Tears might tug at our heartstrings, but can we always trust their apparent honest vulnerability?
A sweeping new study spanning multiple countries – and more than 10,000 participants – has found that the sincerity of emotional tears depends a lot more on context than we first thought.
Appearing in PLOS ONE, the paper drafted by a team of Dutch and Polish researchers wanted to answer what seemed like (at first) a couple of simple questions: When do people perceive tears as signs of genuine emotion? And when do they see them as crocodile tears?
The short answer? It depends.
Mitigating factors include who’s crying, why they’re crying, and the facial features on display. And the observer’s own point of view plays a part, too. Across three studies, the team explored how perceptions of honesty shift when a person is crying, and how these impressions are filtered through the lens of facial appearance, situational context, and the observer’s own personality.
Crying’s Mixed Messages
People have long seen tears as involuntary. As a result, we tend to trust the apparent emotional state of someone we see crying. And unlike more performative cues, tears are notoriously hard to fake, which helps explain their ability to quickly evoke sympathy. But they’re also an effective way to manipulate someone.
To help clear up these conflicting interpretations, the researchers started by reanalyzing data from the Cross-Cultural Tears (CCT) project, which included responses from more than 7,000 individuals worldwide.
Participants rated tearful and non-tearful faces based on their perceived honesty. Overall, participants rated tearful individuals as more honest – especially in emotionally charged situations. But those ratings varied widely by country, target gender, and situational appropriateness.
Warm Faces, Cold Receptions?
This paper draws on two primary experiments that included participants from Poland, Norway, South Africa, Canada, and the United Kingdom. In each of those, participants evaluated digitally manipulated portraits of random people – some with tears, some without – who’d been placed in either manipulative or neutral vignettes.
The researchers also varied the facial warmth of the photo subjects in a bid to make some of them look more trustworthy.
Notably, tears improved the perception of honesty more for faces that looked colder or less warm. The researchers theorized that could be due, in part, because observers subconsciously thought those individuals had more to prove. For faces that already looked warm and trustworthy, tears actually undercut one’s perceived honesty.
Manipulative scenarios, such as trying to cut in a medical line or persuade a partner to do something – also dampened the honesty boost of tears across the board.

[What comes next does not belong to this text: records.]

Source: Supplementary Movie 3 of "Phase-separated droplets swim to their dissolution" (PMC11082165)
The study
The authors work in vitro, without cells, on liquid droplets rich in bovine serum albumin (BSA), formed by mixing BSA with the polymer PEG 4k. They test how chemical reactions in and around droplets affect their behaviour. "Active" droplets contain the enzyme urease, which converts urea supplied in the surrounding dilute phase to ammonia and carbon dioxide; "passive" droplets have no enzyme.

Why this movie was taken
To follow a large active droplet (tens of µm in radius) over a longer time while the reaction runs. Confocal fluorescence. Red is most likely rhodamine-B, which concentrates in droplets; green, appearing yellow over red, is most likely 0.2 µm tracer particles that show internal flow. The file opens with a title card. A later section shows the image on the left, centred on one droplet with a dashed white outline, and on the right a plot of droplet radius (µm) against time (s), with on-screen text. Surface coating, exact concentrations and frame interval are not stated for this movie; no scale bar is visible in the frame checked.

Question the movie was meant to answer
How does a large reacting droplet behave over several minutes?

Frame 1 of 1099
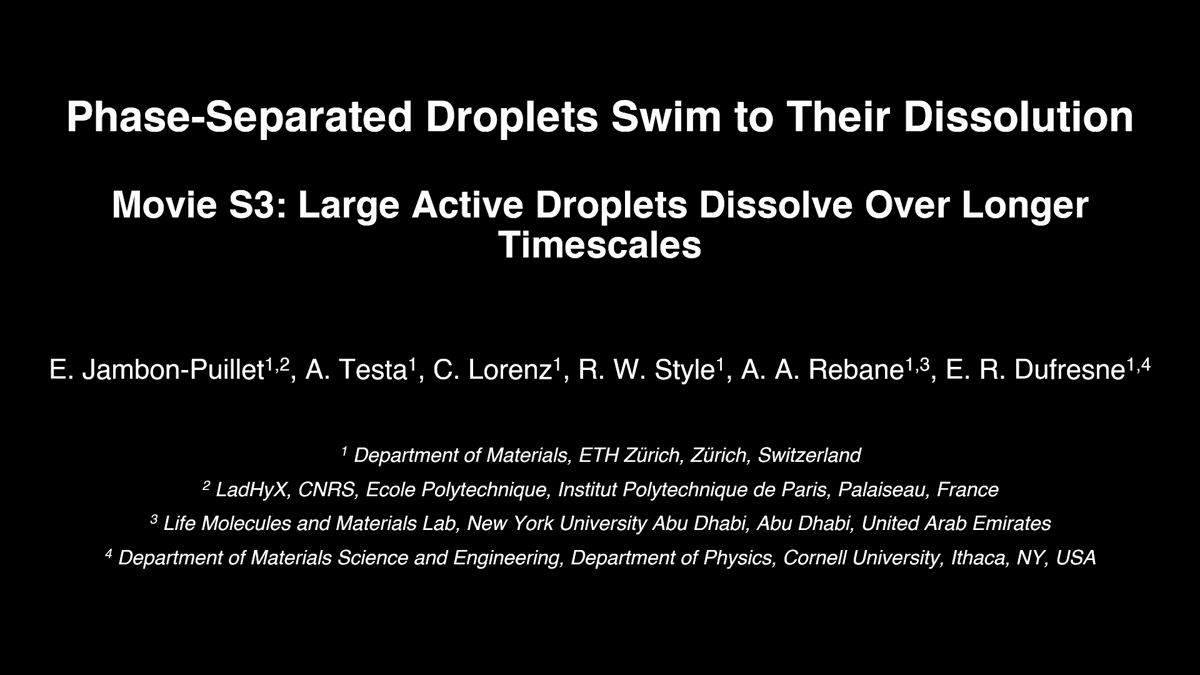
The system is a cell-free mimic of an enzyme-bearing condensate. PEG crowds BSA out of solution by depletion, so the protein collects into dense liquid droplets surrounded by a PEG-rich, protein-poor phase. In an active droplet, urease consumes urea that diffuses in from outside and releases ammonia and carbon dioxide. Ammonia takes up protons, so the reaction should raise the pH in and around the droplet. BSA, with an isoelectric point near pH 4.7, then carries more negative charge, and its molecules probably repel each other more strongly, weakening the condensed phase. Uneven product around the droplet could also make interfacial tension uneven and drive Marangoni flow, which the tracer particles would reveal.

The experiment asks whether a large droplet holds its volume while reacting or loses protein to its surroundings. Size matters because urea enters through the surface while enzyme fills the volume, so substrate supply may limit the core.

The droplet's state cannot yet be judged: this frame is only a title card, with no droplet, tracer or radius reading. The card announces that large active droplets dissolve over longer timescales. That is the authors' conclusion, to be tested against the radius curve; a passive control would be needed to attribute any loss to urease.

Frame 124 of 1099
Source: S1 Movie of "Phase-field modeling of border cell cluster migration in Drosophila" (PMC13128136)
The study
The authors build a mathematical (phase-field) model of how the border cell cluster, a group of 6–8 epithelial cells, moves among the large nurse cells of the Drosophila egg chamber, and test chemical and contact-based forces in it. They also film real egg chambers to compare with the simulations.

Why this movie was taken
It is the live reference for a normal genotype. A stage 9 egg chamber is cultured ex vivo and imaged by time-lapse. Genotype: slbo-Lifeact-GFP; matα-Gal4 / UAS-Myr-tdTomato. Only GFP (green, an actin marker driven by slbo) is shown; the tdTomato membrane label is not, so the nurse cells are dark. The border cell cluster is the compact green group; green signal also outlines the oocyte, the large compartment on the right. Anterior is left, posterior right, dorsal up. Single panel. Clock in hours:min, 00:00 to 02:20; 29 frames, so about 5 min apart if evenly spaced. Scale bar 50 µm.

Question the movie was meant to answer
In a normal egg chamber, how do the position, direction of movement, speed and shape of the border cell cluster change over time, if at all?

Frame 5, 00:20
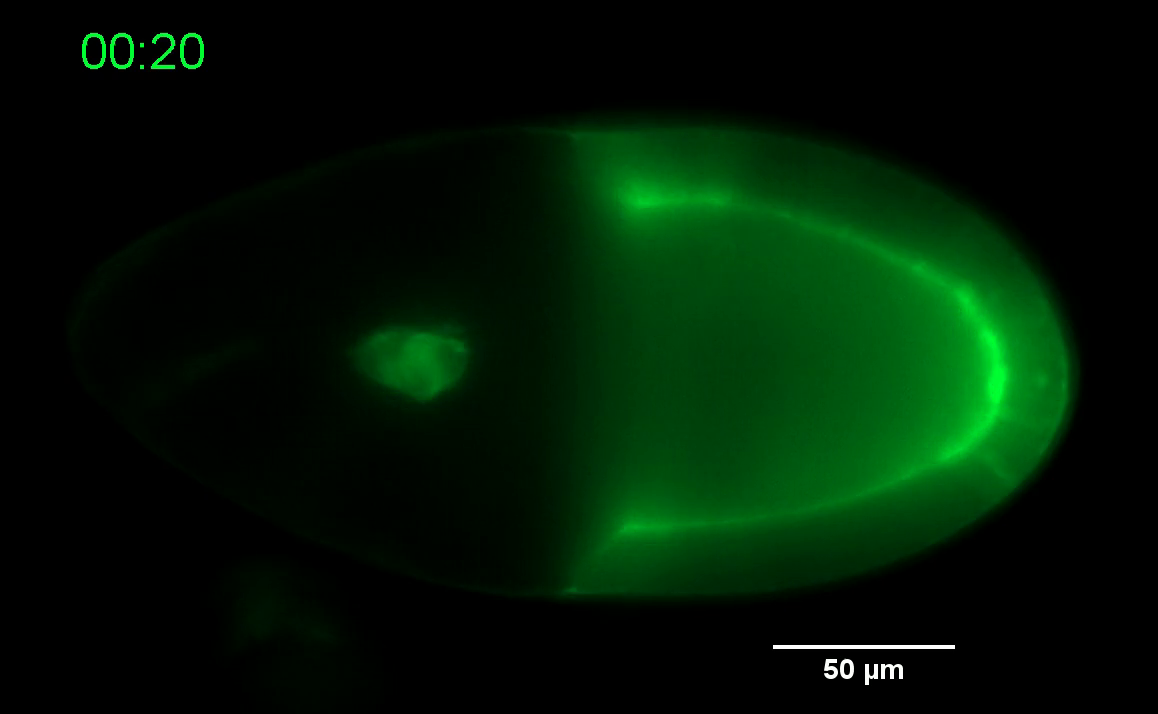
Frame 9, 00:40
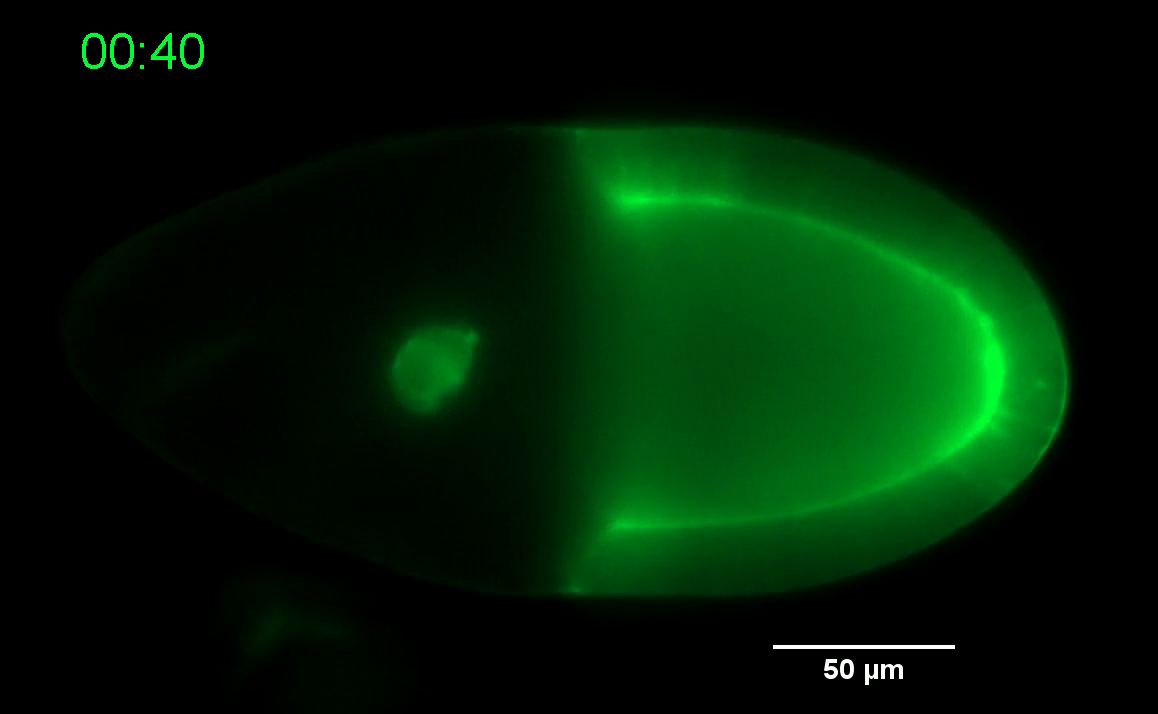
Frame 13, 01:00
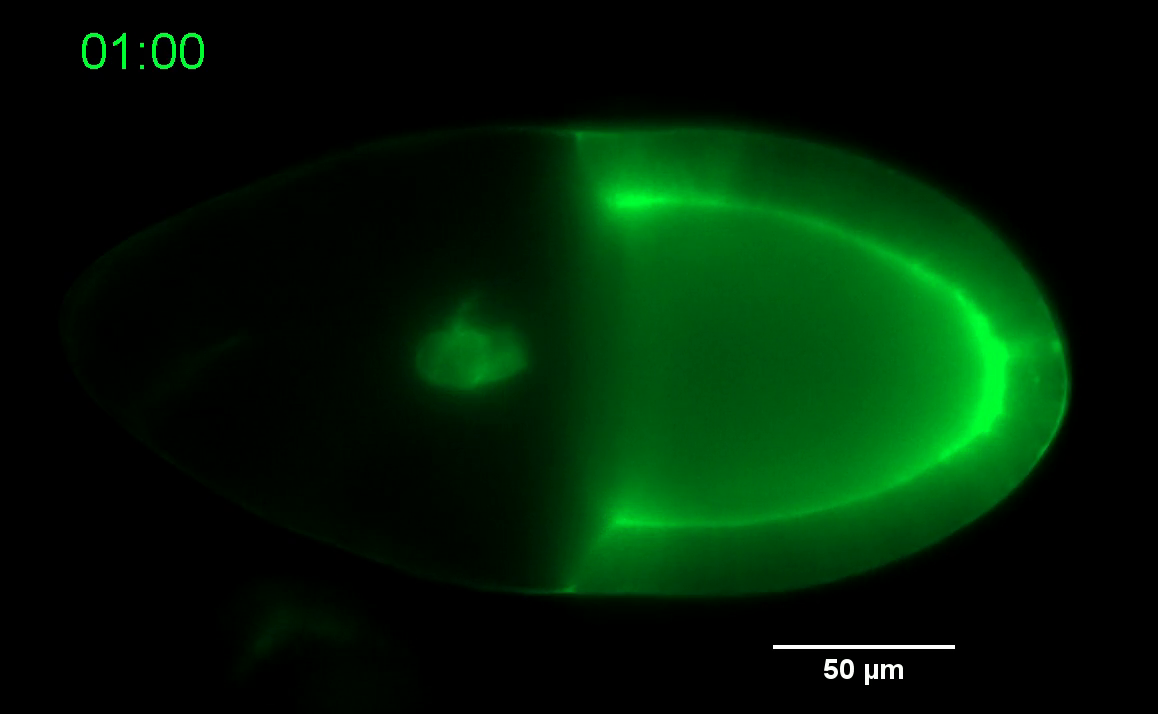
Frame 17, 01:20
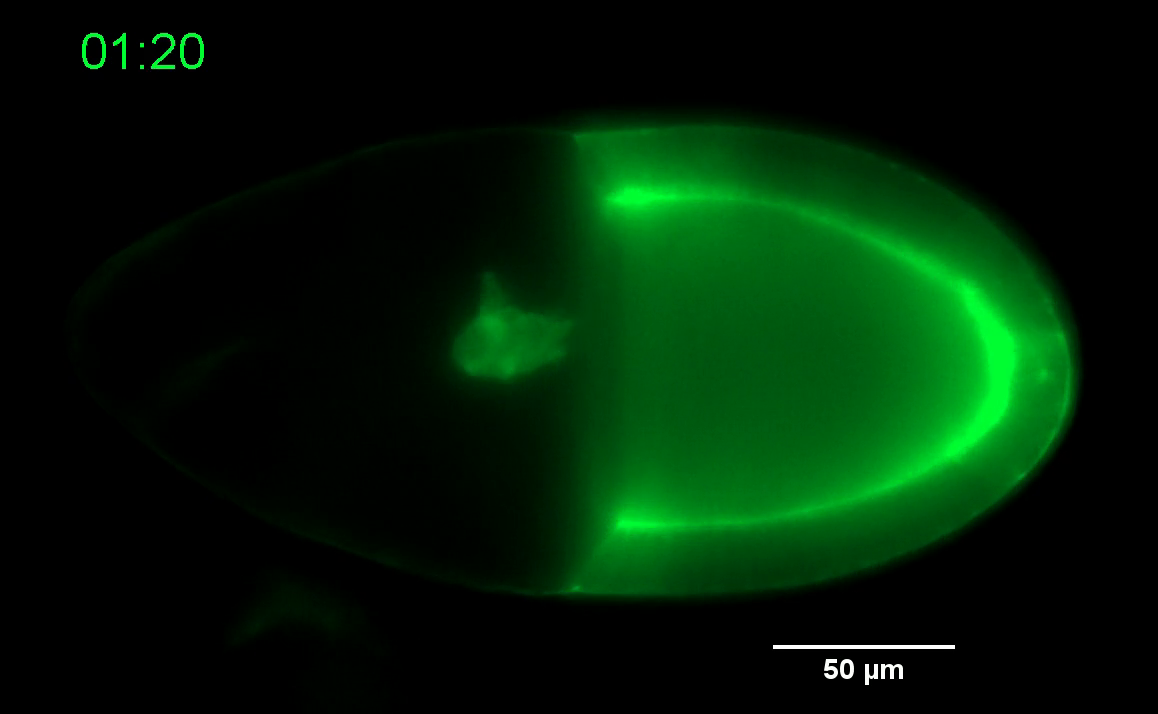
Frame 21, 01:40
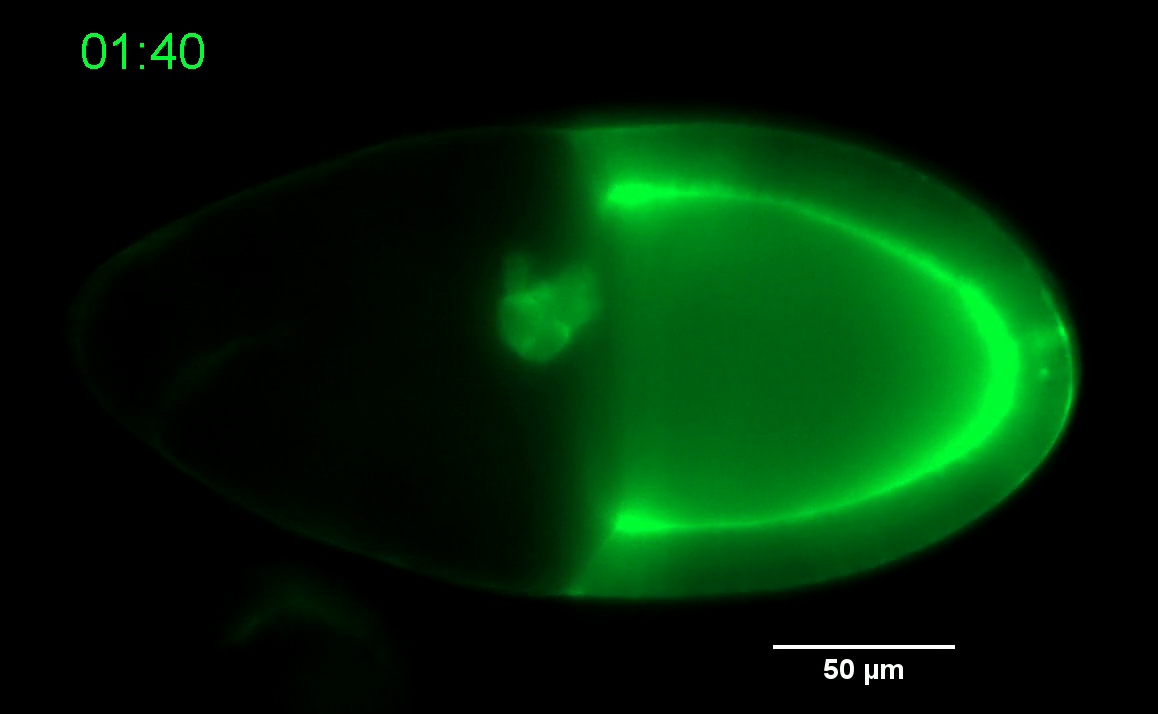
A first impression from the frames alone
A side protrusion persists about 40 min while the cluster moves past it. Seen: a dorsal corner at 00:45 becomes a thin Lifeact-positive process by 00:55. By the notes' measurements its tip moves only about 3 µm posteriorly from 01:00 to 01:20, while its base rides forward 8–10 µm with the cluster. It later broadens and is carried along. Established: side protrusions are usually short-lived compared with the front one. Inference: one border cell may hold a nurse cell cleft dorsally and act as a pivot or early dorsal sensor before the turn becomes clear after 01:20. A stretched old attachment or repeated extension into the same cleft would look alike.

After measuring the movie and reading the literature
Long side arm on a moving cell cluster
In one film of a normal egg chamber, the migrating border cell cluster pushed out a thin arm about 12 micrometres long on its upper side, whose tip advanced only about 3 micrometres toward the egg while the cluster advanced 10; whether the arm gripped a gap between the nurse cells, or affected the later turn, cannot be told.

The tests that would decide the interpretation could not be run: nurse cells are dark in this film, there is no second live movie, and nothing was cut or inhibited. What follows is one process on one cluster.

Border cells squeeze between nurse cells toward the oocyte, normally led by a large forward protrusion. Here a second, dorsal process is real. A dorsal corner at 00:45-00:50 becomes a thin Lifeact-positive process by 00:55 and is detected in all nine frames to 01:35. From 01:00 to 01:20 its tip moves 3.3 µm toward the oocyte (3.0-5.8 across 45 detector settings) while the cluster body moves 10.0 µm. It goes from leaning forward to upright, then widens and travels with the cluster. Two frames (01:05, 01:10) are out of focus and the base jumps at the refocus, so the tip is better supported than the base.

Some measurements speak against a firm grip. The tip is slow only along one axis: it moves about 6 µm dorsally in the same 20 min. The front and rear edges of the same cluster also stall, for 10 min each, although neither is as slow over any 20 min window. The plainest reading is growth into a gap between dorsal nurse cells that the cluster passes. Protrusions between nurse cells are known (PMC5382290); the gap here is inferred.

A role in the dorsal turn is unsupported. The body already drifts dorsally at 00:45, before the thin process; its dorsal speed about doubles after 01:15, but from then the process moves with the cluster and is no hinge.

The source paper uses this movie for the dorsal turn. Fig 9B, enlarged, shows a small dorsal corner, unremarked. Fig 1 shows membranes only at other times, and S1 Text Fig F averages position over 13 movies without shape. The simulations treat the cluster as one object.

The mildly unexpected feature is size: about 12 µm, sideways. In published controls, protrusions above 9 µm were restricted to leader cells and pointed along migration (PMC6718686); the measures differ and n is one. What is left as new is a measured tip lag in a single case, so I rate it a new case of a known kind, of low to moderate interest. The cheap next step is to overlay the tdTomato channel on these frames, if kept, and to score side protrusions in the 13 movies.

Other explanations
1. Pivot that steers the dorsal turn: about 5%. FOR: the process precedes the faster dorsal phase (about 0.4 µm/min, f16-22) by about 20 min. AGAINST: slower dorsal drift (about 0.17 µm/min) begins at f9-10, with the corner and before the thin process; the tip is not fixed; after f17 it moves with the body. 
2. Early dorsal sensing through EGFR/Gurken: about 15%, untested. FOR: it points dorsally, as do the protrusions at f26-28. AGAINST: no receptor readout; one cluster. 
3. Passive wedge or stretched trailing attachment: about 15%. FOR: the simulated cluster, with no protrusion machinery, shows corners in junctions; other edges stall briefly. AGAINST: the process grows outward over f12-16, and no simulated frame viewed shows a thin process. 
4. Different cells or focal planes taken for one process: about 10%. FOR: single projection, 10 min out of focus, base jump at f16. AGAINST: tip continuous across f15-16 (median x 485 to 486 px, y 278 to 272).

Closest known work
NEAREST: PMC5382290 (opened by passages), 3D analysis of border cell clusters: external protrusions along the outward normal, often touching two or more nurse cells and squeezing between them. Same kind of structure. Not found in the passages read: a side tip that lags while the cluster passes. PMC6718686 (opened by passages): controls have one large forward protrusion and small side ones about a third as long; long ones (>9 µm) are restricted to leader cells and point along migration; long, static protrusions in several directions appear when Msn is depleted. Different here: a wild-type side process of about 12 µm, by a different length measure, n = 1. PMC9556596, PMC8547955, PMC8129793 (opened by keyword): no matching side-protrusion lifetime. PMC3101095 and PMC4118667: numbers guessed from memory, not in the collection. Prasad and Montell 2007: not opened, known only through the source paper. LEFT AS NEW: only the measured tip lag and persistence of one side process in one normal cluster. That side protrusions are usually short-lived was not tested here.

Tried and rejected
Phase correlation for drift: pinned at zero or scattered; edge positions used instead. Opened-mask tip detection: merged the process into the body after f17; ridge filter used instead, then 45 settings. My first comparison, a rear corner still for frames 1-7, is withdrawn: the body itself moved only about 1 µm then; replaced by front and rear windows during migration. Focus artefact as the whole explanation: rejected, since the process is seen in sharp frames 12, 13 and 16-19. Saturation and repeated frames: rejected. Ten searches found no paper on a slow side protrusion before the dorsal turn, but key older papers are not in the collection.

And while both male and female targets cried, men’s tears were more likely to boost perceived honesty and support intentions.
The study participants were more likely to view female criers as manipulative, especially in emotionally charged or strategic situations.
Personality Matters
The observer’s own disposition also figured in the equation. People scoring high on psychopathy or Machiavellianism (two traits from the “Dark Triad) were less likely to interpret tears as honest.
In other words, individuals prone to distrust or manipulation themselves were less likely to trust someone else’s tears, too.
Meanwhile, perceived authenticity and manipulativeness mediated the effects of tears on honesty. If a crying individual seemed authentic and less manipulative, participants deemed those to be more honest and more in need of support.
Cultural Nuances, Subtle Biases
While the researchers didn’t test specific cultural hypotheses, the global scope of their study revealed variations across countries, especially around baseline trust levels and gender expectations.
For example, people in Norway – one of the highest-trust countries in the sample – responded more positively to tears than participants in South Africa, where baseline trust levels are lower.
Despite these nuances, the authors stress that most effects, while statistically significant, were small in size – suggesting that people’s snap judgments about crying are malleable, often unconscious, and deserve further exploration.
Emotional tears might nudge our perception of honesty, but they don’t guarantee it. We decode them through layers of context, bias, and belief. Even if we don’t realize it.